Skip the pictures. Give all the data again exactly.
Records supplied START
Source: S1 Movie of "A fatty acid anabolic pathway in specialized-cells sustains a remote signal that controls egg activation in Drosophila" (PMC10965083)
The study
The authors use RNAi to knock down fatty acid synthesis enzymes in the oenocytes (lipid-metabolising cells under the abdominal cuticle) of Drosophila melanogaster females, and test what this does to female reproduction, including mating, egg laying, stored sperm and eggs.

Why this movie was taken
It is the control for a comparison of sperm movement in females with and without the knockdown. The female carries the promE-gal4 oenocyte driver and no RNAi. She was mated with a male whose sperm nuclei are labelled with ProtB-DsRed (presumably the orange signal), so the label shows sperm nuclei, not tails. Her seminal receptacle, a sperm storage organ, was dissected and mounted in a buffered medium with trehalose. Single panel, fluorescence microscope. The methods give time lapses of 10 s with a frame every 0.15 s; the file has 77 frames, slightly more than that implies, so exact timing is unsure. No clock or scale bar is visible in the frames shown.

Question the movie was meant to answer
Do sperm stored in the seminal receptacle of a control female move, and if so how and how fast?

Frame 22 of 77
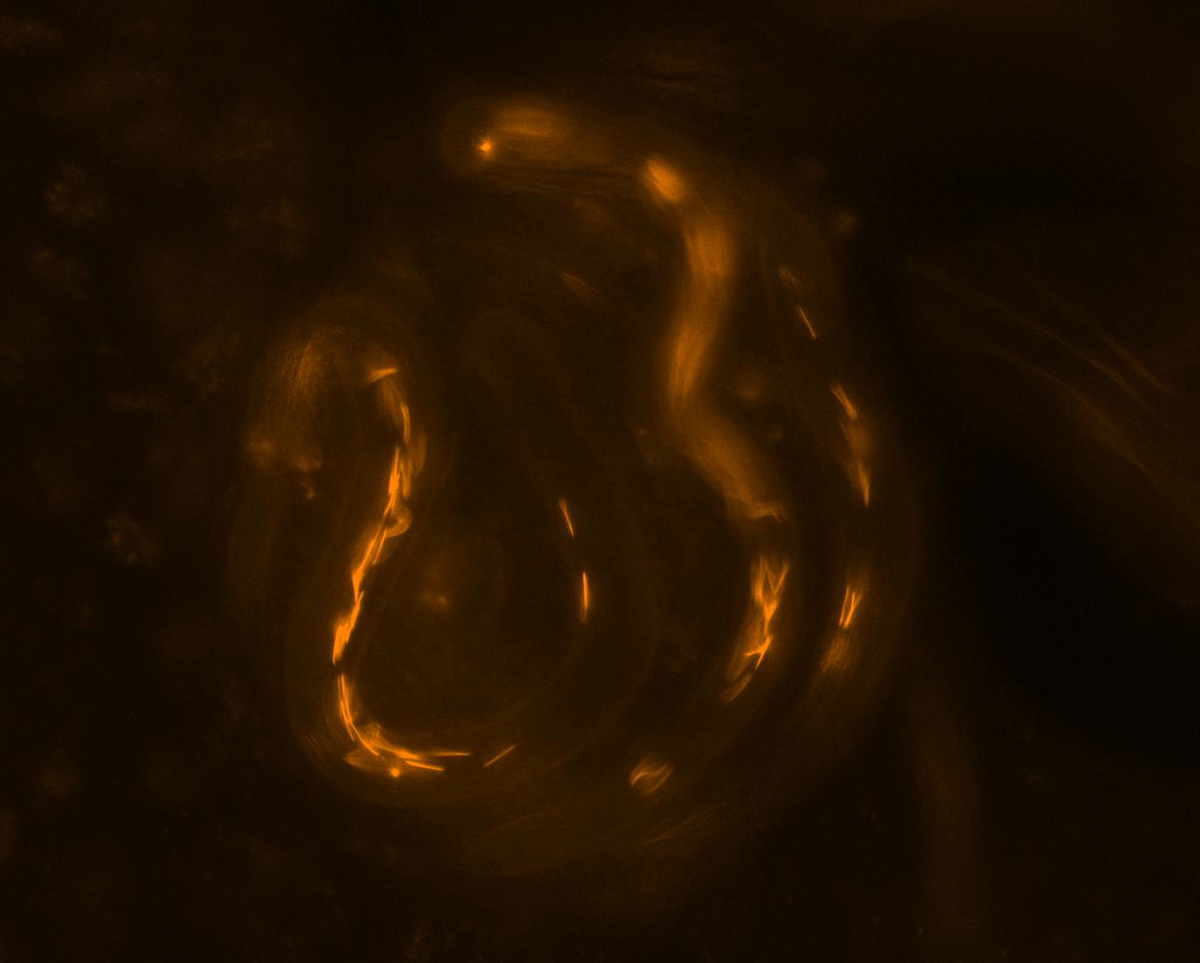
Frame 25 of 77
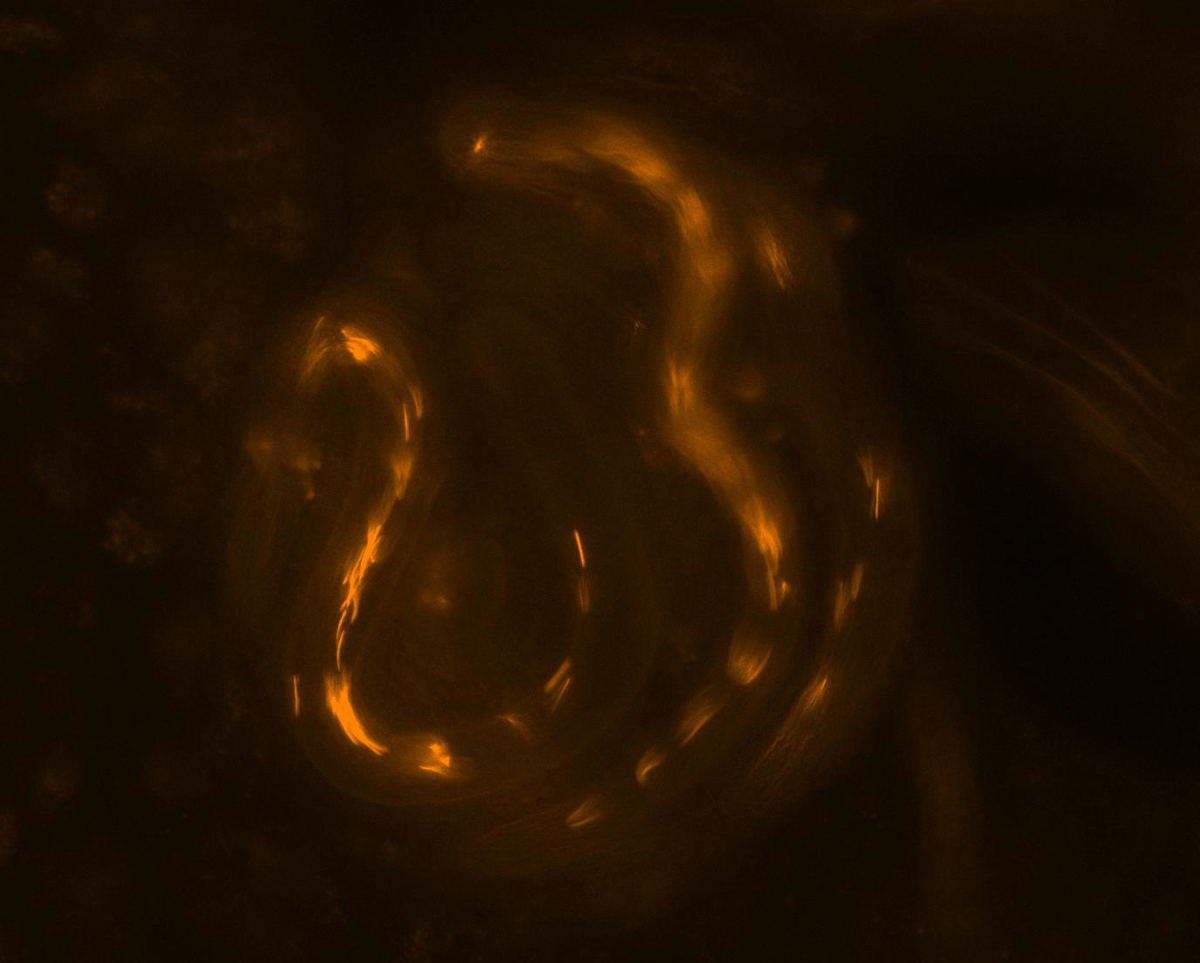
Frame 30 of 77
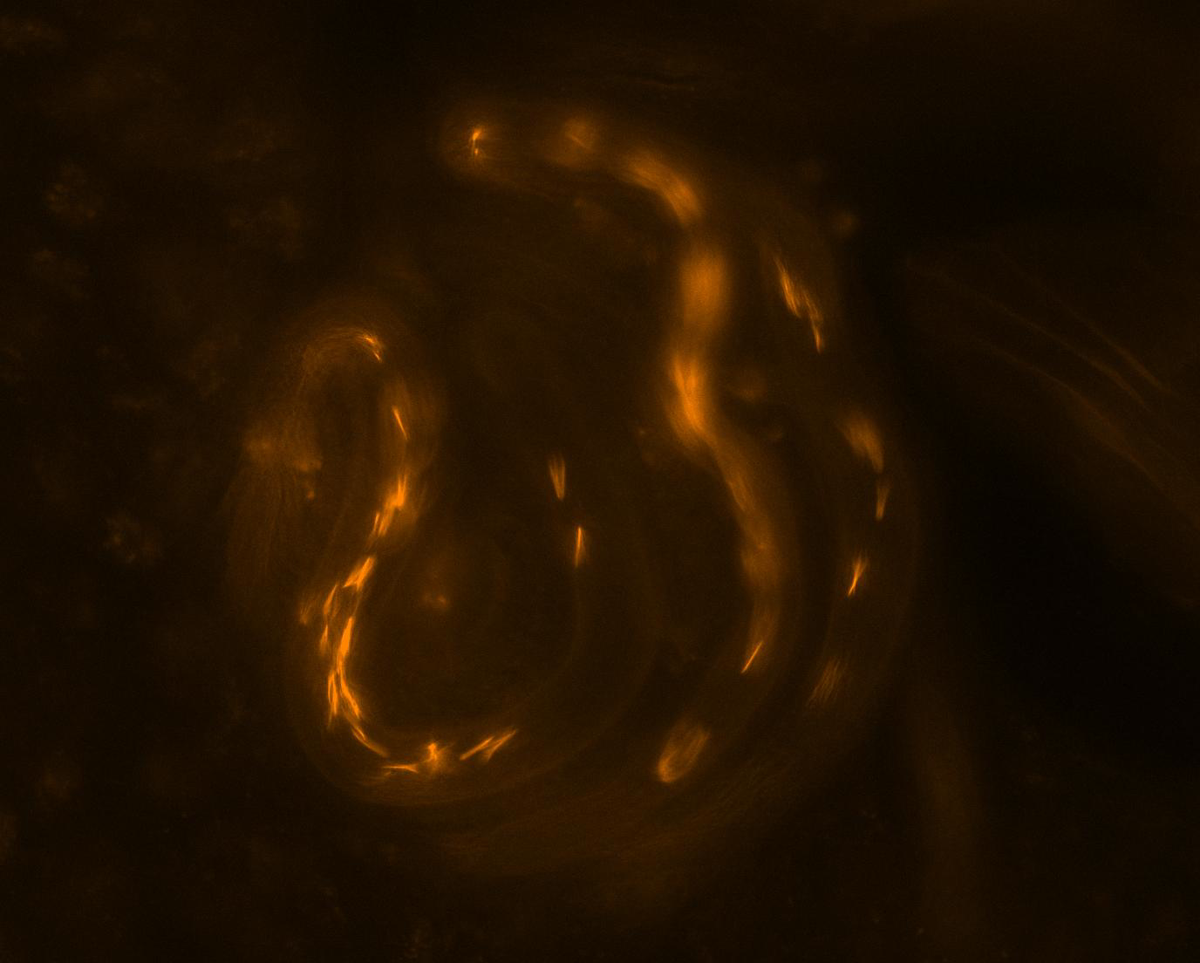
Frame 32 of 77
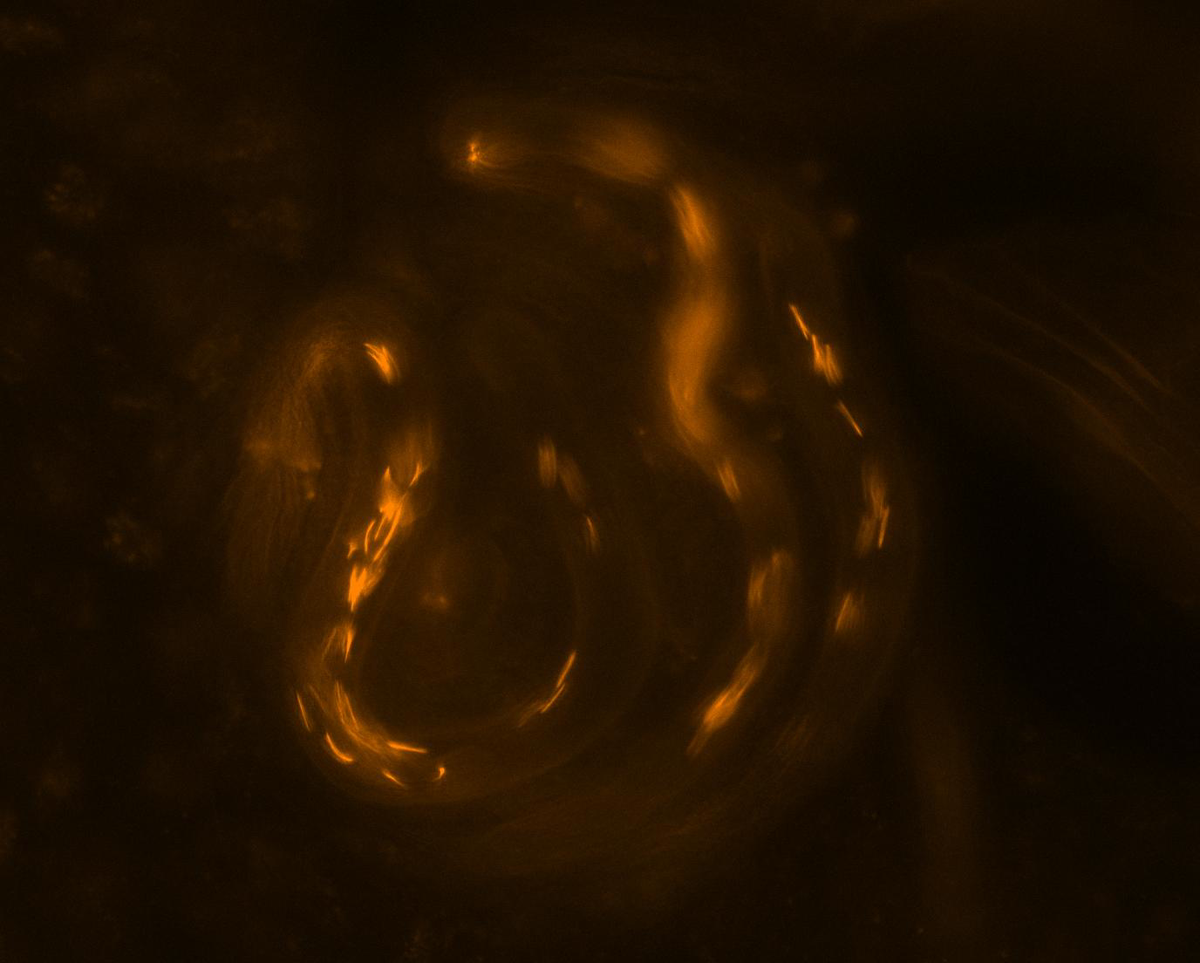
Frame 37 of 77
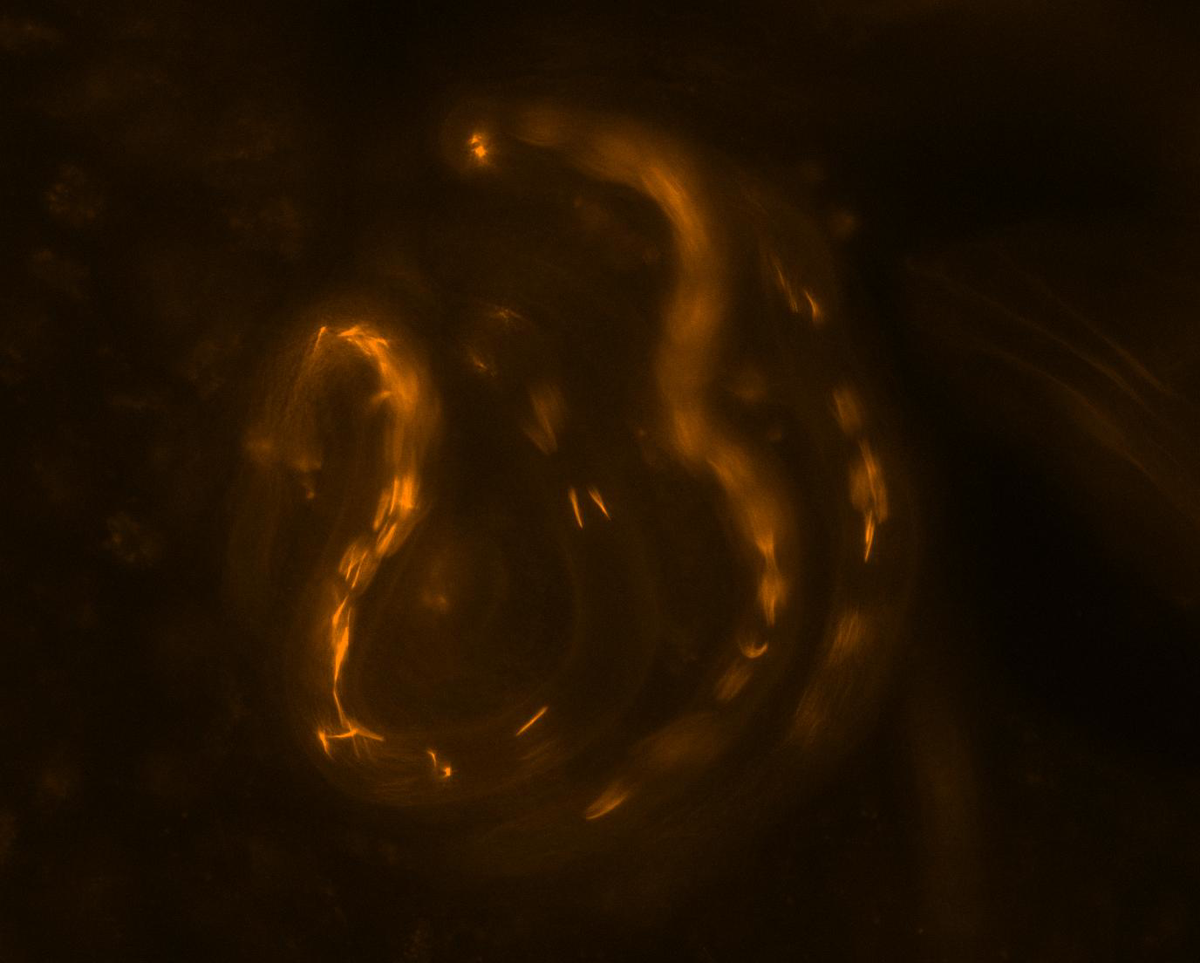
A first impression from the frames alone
A dense sperm bundle reverses as a group while other sperm keep going the original way. Seen: trains run toward the lower bend until about frame 22. A dense mass then draws back and travels up the loop for many head lengths at about its incoming speed, reaching the far end by about frames 42-44. Straight heads pass it toward the bend and the wall stays still. Opposed heads in one lumen argue against a single contraction or backflow. Inference: neighbouring sperm reverse together, perhaps because their long unlabelled tails are entangled, or because each meets the same obstacle in turn. The left arm and outer loop change later (about frames 48-60 and 60-76), so there is no organ-wide switch. Group reversal is not explained by the background and could keep sperm mixed or retained in storage.

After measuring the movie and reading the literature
A train of stored fly sperm turns back
In one fruit fly sperm-storage tube, a dense train of sperm heads folded over at a bend and ran back up the tube at about its incoming speed while other sperm continued the original way; whether the sperm turned together or one after another could not be settled.

Two things cannot be shown here. Tails are unlabelled and no single head could be followed through the dense turn, so the cause of the reversal is untested. A test of whether arriving trains are regularly followed by returning ones came out at chance (p=0.34-0.42).

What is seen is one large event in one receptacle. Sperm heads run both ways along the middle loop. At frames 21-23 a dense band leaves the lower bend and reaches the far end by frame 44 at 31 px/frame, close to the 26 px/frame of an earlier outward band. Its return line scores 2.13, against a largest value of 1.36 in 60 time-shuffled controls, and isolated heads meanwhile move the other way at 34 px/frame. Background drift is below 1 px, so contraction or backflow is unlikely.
Records supplied END
■ **Solution to this task**
Source: S1 Movie of "A fatty acid anabolic pathway in specialized-cells sustains a remote signal that controls egg activation in Drosophila" (PMC10965083)
The study
The authors use RNAi to knock down fatty acid synthesis enzymes in the oenocytes (lipid-metabolising cells under the abdominal cuticle) of Drosophila melanogaster females, and test what this does to female reproduction, including mating, egg laying, stored sperm and eggs.

Why this movie was taken
It is the control for a comparison of sperm movement in females with and without the knockdown. The female carries the promE-gal4 oenocyte driver and no RNAi. She was mated with a male whose sperm nuclei are labelled with ProtB-DsRed (presumably the orange signal), so the label shows sperm nuclei, not tails. Her seminal receptacle, a sperm storage organ, was dissected and mounted in a buffered medium with trehalose. Single panel, fluorescence microscope. The methods give time lapses of 10 s with a frame every 0.15 s; the file has 77 frames, slightly more than that implies, so exact timing is unsure. No clock or scale bar is visible in the frames shown.

Question the movie was meant to answer
Do sperm stored in the seminal receptacle of a control female move, and if so how and how fast?

Frame 22 of 77
Frame 25 of 77
Frame 30 of 77
Frame 32 of 77
Frame 37 of 77
A first impression from the frames alone
A dense sperm bundle reverses as a group while other sperm keep going the original way. Seen: trains run toward the lower bend until about frame 22. A dense mass then draws back and travels up the loop for many head lengths at about its incoming speed, reaching the far end by about frames 42-44. Straight heads pass it toward the bend and the wall stays still. Opposed heads in one lumen argue against a single contraction or backflow. Inference: neighbouring sperm reverse together, perhaps because their long unlabelled tails are entangled, or because each meets the same obstacle in turn. The left arm and outer loop change later (about frames 48-60 and 60-76), so there is no organ-wide switch. Group reversal is not explained by the background and could keep sperm mixed or retained in storage.

After measuring the movie and reading the literature
A train of stored fly sperm turns back
In one fruit fly sperm-storage tube, a dense train of sperm heads folded over at a bend and ran back up the tube at about its incoming speed while other sperm continued the original way; whether the sperm turned together or one after another could not be settled.

Two things cannot be shown here. Tails are unlabelled and no single head could be followed through the dense turn, so the cause of the reversal is untested. A test of whether arriving trains are regularly followed by returning ones came out at chance (p=0.34-0.42).

What is seen is one large event in one receptacle. Sperm heads run both ways along the middle loop. At frames 21-23 a dense band leaves the lower bend and reaches the far end by frame 44 at 31 px/frame, close to the 26 px/frame of an earlier outward band. Its return line scores 2.13, against a largest value of 1.36 in 60 time-shuffled controls, and isolated heads meanwhile move the other way at 34 px/frame. Background drift is below 1 px, so contraction or backflow is unlikely.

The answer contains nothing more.